Large MoE class: North vs Qwen 3.6 35B-A3B vs Gemma 4 26B
North belongs in the large local tier, where the question is whether a heavier model gives better routing than the older large MoE candidates.
| Model | Parsed calls | Exact | Name | Median latency |
|---|---|---|---|---|
| Qwen 3.6 35B-A3B | 90/100 | 18% | 38% | 10.3s |
| Gemma 4 26B-A4B | 87/100 | 13% | 30% | 1.4s |
| DiffusionGemma 26B-A4B vLLM | 79/100 | 10% | 26% | 0.35s |
| North Mini Code Q4 | 93/100 | 9% | 24% | 3.2s |
North is operationally promising because it loaded, fit, and produced parseable actions after the --skip-chat-parsing workaround. But it does not beat the older large local models on first-action quality. Qwen 3.6 35B-A3B remains the large-tier action-selection reference. Gemma 4 26B-A4B still has better strict routing quality than DiffusionGemma in this saved replay, but DiffusionGemma is the speed outlier: 0.35s median versus 1.4s for Gemma 26B and 10.3s for Qwen 35B.

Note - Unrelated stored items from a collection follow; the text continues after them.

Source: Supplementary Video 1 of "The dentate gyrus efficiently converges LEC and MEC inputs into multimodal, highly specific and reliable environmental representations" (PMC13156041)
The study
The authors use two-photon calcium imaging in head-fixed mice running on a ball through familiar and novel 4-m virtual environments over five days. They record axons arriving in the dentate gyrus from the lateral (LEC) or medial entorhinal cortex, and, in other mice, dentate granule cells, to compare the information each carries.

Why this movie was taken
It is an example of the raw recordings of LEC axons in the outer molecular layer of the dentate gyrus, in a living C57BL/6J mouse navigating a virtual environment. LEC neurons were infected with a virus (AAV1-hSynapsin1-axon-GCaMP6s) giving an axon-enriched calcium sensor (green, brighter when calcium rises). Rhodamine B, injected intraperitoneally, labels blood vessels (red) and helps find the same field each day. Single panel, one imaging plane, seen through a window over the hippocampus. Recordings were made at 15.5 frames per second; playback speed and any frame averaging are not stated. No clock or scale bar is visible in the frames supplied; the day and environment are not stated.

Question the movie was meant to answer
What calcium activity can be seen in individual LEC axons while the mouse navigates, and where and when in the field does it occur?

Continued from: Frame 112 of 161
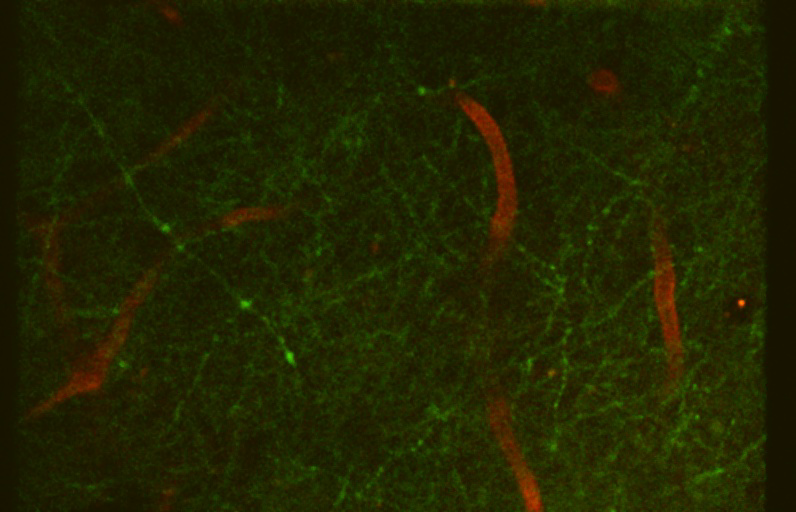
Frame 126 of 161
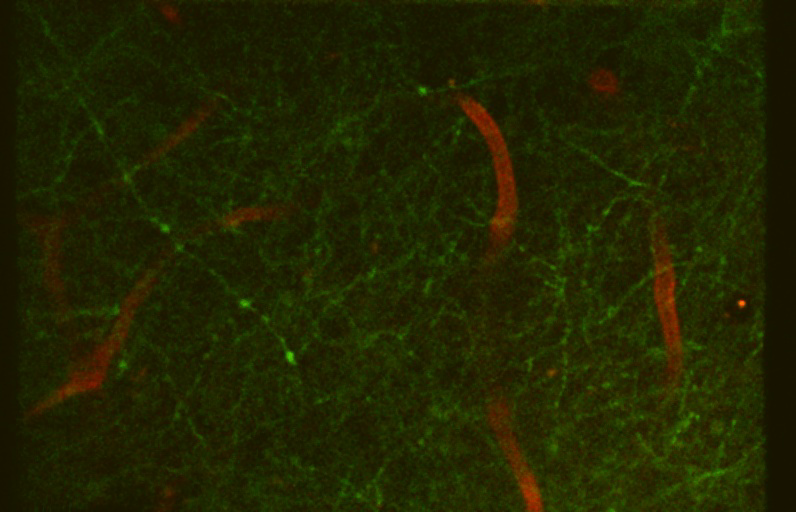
LEC axons at the top and foot of the far capillary probably change their activity again. The straight fibre reaching the top of that capillary fades early, then strengthens late along its length beyond its earlier level, which fits renewed spiking. The arched process beside it brightens, dips midway and sharpens again late, still joined to the upper part of the puncta chain. Similar ups and downs in the two would fit shared drive or a shared axon, but a shift in the plane could also move them together. Below the capillary, a cluster of varicosities brightens within the first few frames and persists, and a short process leading away from it becomes steadily clearer.

Other axons decline as calcium is probably cleared: the beaded fibre beside the lower central vessel goes first, then the fibre from the curved vessel's lower end and the lower puncta chain dim more gradually. The short fibre and spot beside the near capillary stay bright.

The bouton at the curved vessel's upper end halves within a few frames and then climbs to its highest level so far, with the fibre just beyond it gaining too. But fine fibres also emerge near the oblique capillary, and the main axon's shaft lengthens toward the field corner while its large boutons hold steady. A process again overlies the curved vessel's lower end, as one did in the opening frames, so a slight axial shift probably contributes.

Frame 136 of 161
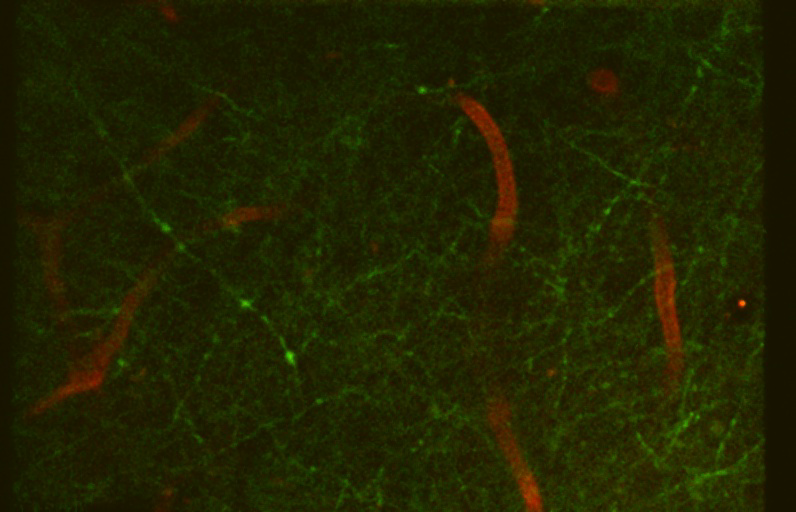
Calcium probably rises further in LEC axons below the far capillary. A process there strengthens until, together with the bright varicosities beside it, it outlines a V; this V lies at the foot of the capillary, away from the V-shaped process that was bright much earlier, so it is probably a different axon. One arm already held bright varicosities and changes little, while the shorter arm gains about a third and a neighbouring fibre sharpens too. Spiking with GCaMP6s accumulating signal over repeated bursts would fit this. Toward the field edge a beaded fibre also becomes clearer. About midway, a long beaded fibre emerges between the main axon's end and the lower central vessel, and a short fibre brightens at the oblique capillary's upper end.

Meanwhile, the puncta chain between the central vessels and the far capillary loses definition, yet the varicosities of the arched process stay bright after a brief peak. If the two share an axon, unequal calcium clearance or a focus change must explain the difference; separate axons would be simpler.

The main axon's shaft toward the field corner fades, along with a fibre crossing it, while its large boutons barely change. A slight tilt or axial shift therefore still competes with firing.

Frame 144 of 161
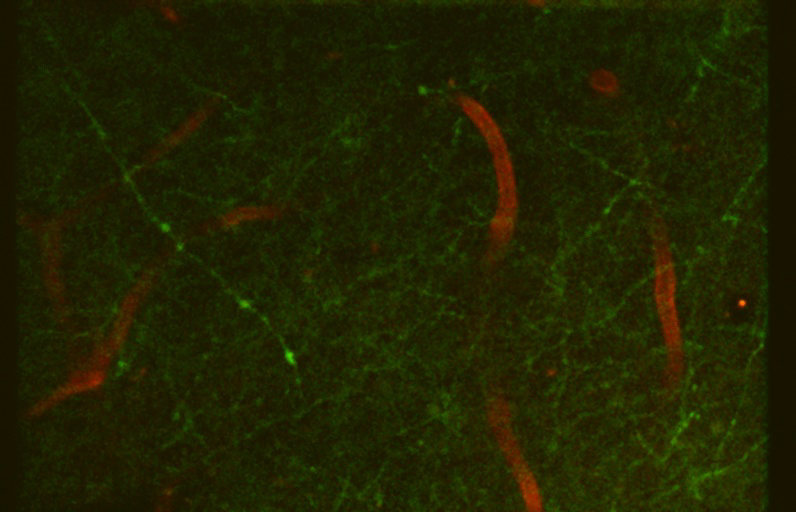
LEC axons probably begin to fall quiet beside the near capillary and below the far one, with few gains elsewhere. The short horizontal fibre at the near capillary, bright for about thirty frames, loses about half its brightness, while the spot next to it stays bright, so the two may not share an axon, or the larger terminal may clear its calcium later. The shorter arm of the V-shaped process dims by about a third early and then holds, while the varicosities beside it barely change. The straight fibre and the arched process at the top of the far capillary dim only slightly.

A short fibre with bright puncta near the field edge beyond the far capillary roughly doubles, probably from new spiking. The long beaded fibre below it, already bright at the start, becomes easier to follow toward the edge, but the blank margin there narrows, so movement has simply brought more of it into view. A small tuft beside the lower central vessel also brightens. The bouton at the curved vessel's end loses about a quarter.

The main axon's shaft reappears toward the field corner while its large boutons hold steady, a recurring pattern that suits tissue movement better than a burst of firing.

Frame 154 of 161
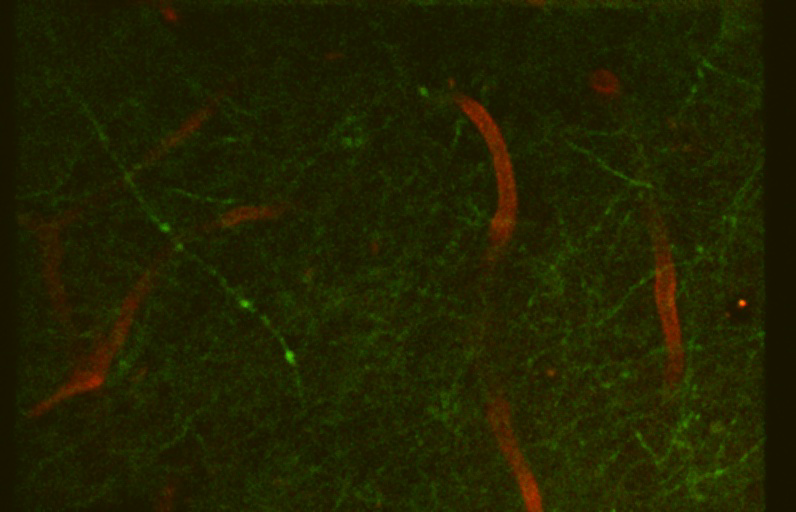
LEC axons at both sides of the field probably quieten while one below the far capillary rises. The bouton-like spot beside the near capillary, bright for some fifty frames, loses nearly half its brightness, following the short fibre next to it, as expected once firing stops and calcium is cleared. At the top of the far capillary the arched process and its varicosities fall by about half, while the straight fibre reaching the same point gains slightly. Their different courses suggest that they belong to different axons.

Below that capillary, the V's shorter arm recovers fully and reaches its brightest yet, which fits renewed spiking. The varicosity cluster forming its other arm loses about a fifth, and the long beaded fibre near the field edge fades much further, as does the beaded fibre between the main axon's end and the lower central vessel. A short fibre between the main axon and the near capillary stands out only at the end, too late to show whether it persists.

The main axon's shaft thins toward the field corner while its large boutons stay bright, and the margin near the far capillary widens. Slight tissue movement could therefore explain some of these gains and losses.

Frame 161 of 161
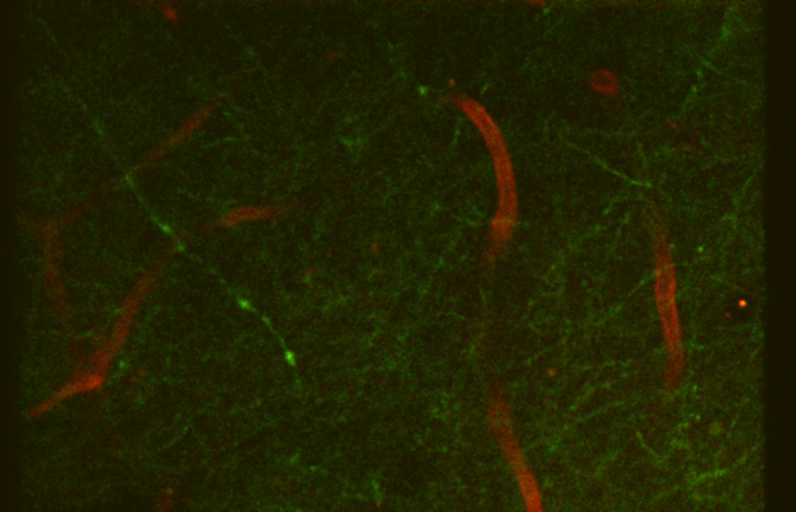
LEC axons that were active at the last note probably quieten as the recording ends. The V's shorter arm and the varicosity cluster beside it each lose about a third of their brightness, as expected if spiking slowed and calcium was cleared. The straight fibre at the top of the far capillary dims only a little, in the last frames. The short fibre beside the near capillary fades to a trace, so its appearance was brief. Meanwhile, oblique fibres between the lower central vessel and the far capillary become easier to follow, perhaps because other axons are firing there.

The lower central vessel now shows slightly more of its length, and the main axon's shaft thins while its two farthest boutons stay prominent, so a small axial shift probably contributes to both losses and gains. Over the movie, the staggered local changes, many with a quick rise and a slow fall, favour separate LEC axons firing at different times. The main axon never gave a clear rise and decay: its two farthest boutons varied by less than a tenth. Without the mouse's position, none of these changes can be tied to place or behaviour.

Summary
Layer II neurons of the lateral entorhinal cortex send axons into the outer molecular layer of the dentate gyrus, where en passant boutons excite granule cell dendrites. Spikes admit calcium, GCaMP6s brightens, and the signal fades as calcium is cleared. Times are frame numbers because playback speed is unknown. Each frame is apparently a running average of about seven, which blurs onsets.

At frame 1 most axons were dim and one beaded axon stood out. By frame 9 a bouton beside the far capillary had brightened about fivefold; it dipped by a third at 28, rose again by 38 and was back near its starting level by about 88. A branching fibre peaked at 15. A forked process near the far capillary peaked at 23, was half gone by about 49 and settled by about 60. Many fibres rose together between about 60 and 75. A long fibre through the bouton at the curved vessel's end peaked at 78 and was faint by 105. A puncta chain beside the far capillary filled by 96 and faded gradually from about 118. A second group rose between about 97 and 125, including a spot and short fibre at the near capillary. Many fibres were dim again at 161. The beaded axon's two farthest boutons stayed bright throughout, while slight tissue movement probably added to some changes.

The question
The movie answers this partly. It shows local, staggered rises and falls, probably calcium signals in separate LEC axons, across much of the field. The clearest example is the bouton beside the far capillary: two rises and then a long decay, while the vessel next to it keeps its brightness. Many fibres rise within ten frames and take about twenty to thirty-five to halve. That asymmetry is expected of a calcium sensor, not of a focus drift. The main beaded axon shows no clear transient, so its brightness cannot be read as activity. Small axial shifts can make boutons brighter or dimmer in running mice (PMC7318612), so abrupt drops, such as those of the bouton at the curved vessel's end (frames 63–66 and 92–96), may be movement. Without mouse position or a clock, "when" means only frame order.

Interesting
1. The beaded axon's two farthest boutons vary by less than a tenth while its shaft comes and goes (frames 1–161). They could hold much sensor, keep high resting calcium or fire persistently. Heavy expression seems likeliest, with moderate confidence. A calcium-insensitive red protein in the same axons, plus silencing of LEC, would separate these.

2. Peaks cluster. Of 333 local spots with large changes, 62 peaked in frames 71–80 and 45 in 111–120, against 12 to 36 in the other ten-frame spans. Running, a landmark or arousal could drive many LEC axons together, or tissue movement could reveal several at once. The slow decays favour activity, with low to moderate confidence. Running speed, track position and vessel-based estimates of axial shift would test it.

3. At the top of the far capillary, a straight fibre and an arched beaded process are both bright at 112 and 126, but by 154 the arch has halved while the straight fibre has not. They may be separate axons with partly shared drive. Confidence is low. Single-axon tracing and activity aligned to position over many laps would test it.

That Qwen latency should not be read as the final word on the model. At roughly ten seconds it is much slower than Gemma 4 26B's one-second-ish run and DiffusionGemma's sub-second warmed vLLM path, but I still think there is room to improve Qwen 3.6 35B-A3B with a better vLLM configuration. The quality signal is strong enough that the serving stack deserves more tuning before we treat the latency gap as permanent.
The new models did not beat the earlier leaders on strict first-action accuracy. Their stronger signal is operational: DiffusionGemma is genuinely fast through vLLM and vision-capable, Gemma 4 12B Coder is light and parseable, and North Mini Code is heavy but also parseable once its native action format is allowed through. All three need prompt work before they can challenge the older Qwen, MiniMax, Sonnet, or Nemotron runs on action selection.